══ Input records

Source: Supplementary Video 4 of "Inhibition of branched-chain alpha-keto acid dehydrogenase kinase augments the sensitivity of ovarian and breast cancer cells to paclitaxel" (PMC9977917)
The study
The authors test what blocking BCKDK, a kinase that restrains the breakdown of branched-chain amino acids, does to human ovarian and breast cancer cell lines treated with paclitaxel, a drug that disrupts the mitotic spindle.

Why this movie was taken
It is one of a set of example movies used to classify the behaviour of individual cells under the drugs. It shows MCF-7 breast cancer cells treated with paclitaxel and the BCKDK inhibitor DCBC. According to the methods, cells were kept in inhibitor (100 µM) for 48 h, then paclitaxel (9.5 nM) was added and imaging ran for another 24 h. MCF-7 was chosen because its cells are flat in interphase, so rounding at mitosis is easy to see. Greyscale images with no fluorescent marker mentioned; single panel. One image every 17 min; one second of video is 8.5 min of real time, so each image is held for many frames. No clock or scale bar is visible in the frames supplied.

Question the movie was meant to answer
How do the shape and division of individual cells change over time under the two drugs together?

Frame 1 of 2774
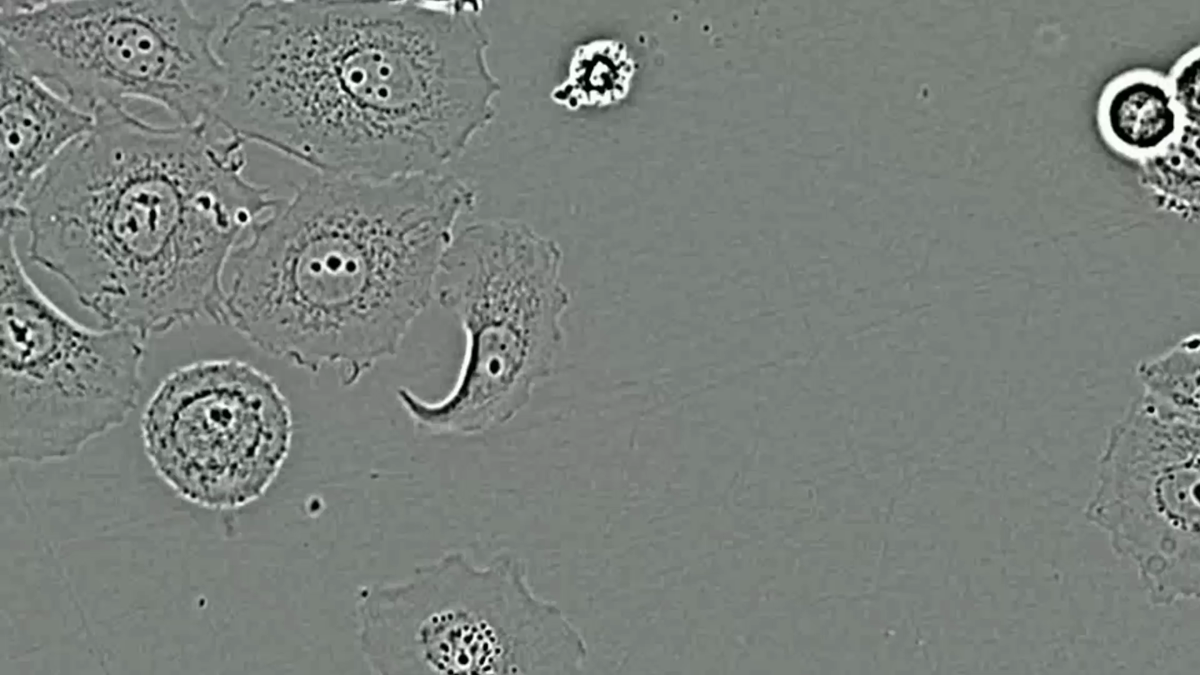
These MCF-7 cells are mostly in interphase, spread thin on the substrate. Each flat cell has an oval nucleus with one to several dense nucleoli and an intact boundary, ringed by cytoplasmic granules, probably mitochondria, lysosomes and lipid droplets; unlabelled optics cannot separate them. Normally, such a cell enters mitosis by loosening its adhesions, stiffening its actin cortex and rounding up, while the nuclear envelope breaks down and microtubules build a spindle. The spindle checkpoint delays anaphase until kinetochores are properly attached; then the cell divides and its daughters flatten. Paclitaxel stabilises microtubules and at nanomolar doses distorts the spindle, so cells may stay rounded, divide abnormally, slip back to interphase undivided, or die. DCBC should release the brake on branched-chain amino acid breakdown, and the movie asks whether these fates appear under both drugs.

At the start, the population is already mixed. One disc-shaped cell beside the cluster is compact but keeps its nuclear outline and nucleoli, so it is not in full mitosis; it may be poorly spread, respreading or about to round. A bright-rimmed sphere at the far edge could be mitotic or dying, while the small, ragged, isolated body is probably a dead cell. One still image cannot assign these to either drug.

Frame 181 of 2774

════

[Work instruction]:
The answer must be an exact restatement of all the records, with no pictures included.

[Reply]:
Source: Supplementary Video 4 of "Inhibition of branched-chain alpha-keto acid dehydrogenase kinase augments the sensitivity of ovarian and breast cancer cells to paclitaxel" (PMC9977917)
The study
The authors test what blocking BCKDK, a kinase that restrains the breakdown of branched-chain amino acids, does to human ovarian and breast cancer cell lines treated with paclitaxel, a drug that disrupts the mitotic spindle.

Why this movie was taken
It is one of a set of example movies used to classify the behaviour of individual cells under the drugs. It shows MCF-7 breast cancer cells treated with paclitaxel and the BCKDK inhibitor DCBC. According to the methods, cells were kept in inhibitor (100 µM) for 48 h, then paclitaxel (9.5 nM) was added and imaging ran for another 24 h. MCF-7 was chosen because its cells are flat in interphase, so rounding at mitosis is easy to see. Greyscale images with no fluorescent marker mentioned; single panel. One image every 17 min; one second of video is 8.5 min of real time, so each image is held for many frames. No clock or scale bar is visible in the frames supplied.

Question the movie was meant to answer
How do the shape and division of individual cells change over time under the two drugs together?

Frame 1 of 2774
These MCF-7 cells are mostly in interphase, spread thin on the substrate. Each flat cell has an oval nucleus with one to several dense nucleoli and an intact boundary, ringed by cytoplasmic granules, probably mitochondria, lysosomes and lipid droplets; unlabelled optics cannot separate them. Normally, such a cell enters mitosis by loosening its adhesions, stiffening its actin cortex and rounding up, while the nuclear envelope breaks down and microtubules build a spindle. The spindle checkpoint delays anaphase until kinetochores are properly attached; then the cell divides and its daughters flatten. Paclitaxel stabilises microtubules and at nanomolar doses distorts the spindle, so cells may stay rounded, divide abnormally, slip back to interphase undivided, or die. DCBC should release the brake on branched-chain amino acid breakdown, and the movie asks whether these fates appear under both drugs.

At the start, the population is already mixed. One disc-shaped cell beside the cluster is compact but keeps its nuclear outline and nucleoli, so it is not in full mitosis; it may be poorly spread, respreading or about to round. A bright-rimmed sphere at the far edge could be mitotic or dying, while the small, ragged, isolated body is probably a dead cell. One still image cannot assign these to either drug.

Frame 181 of 2774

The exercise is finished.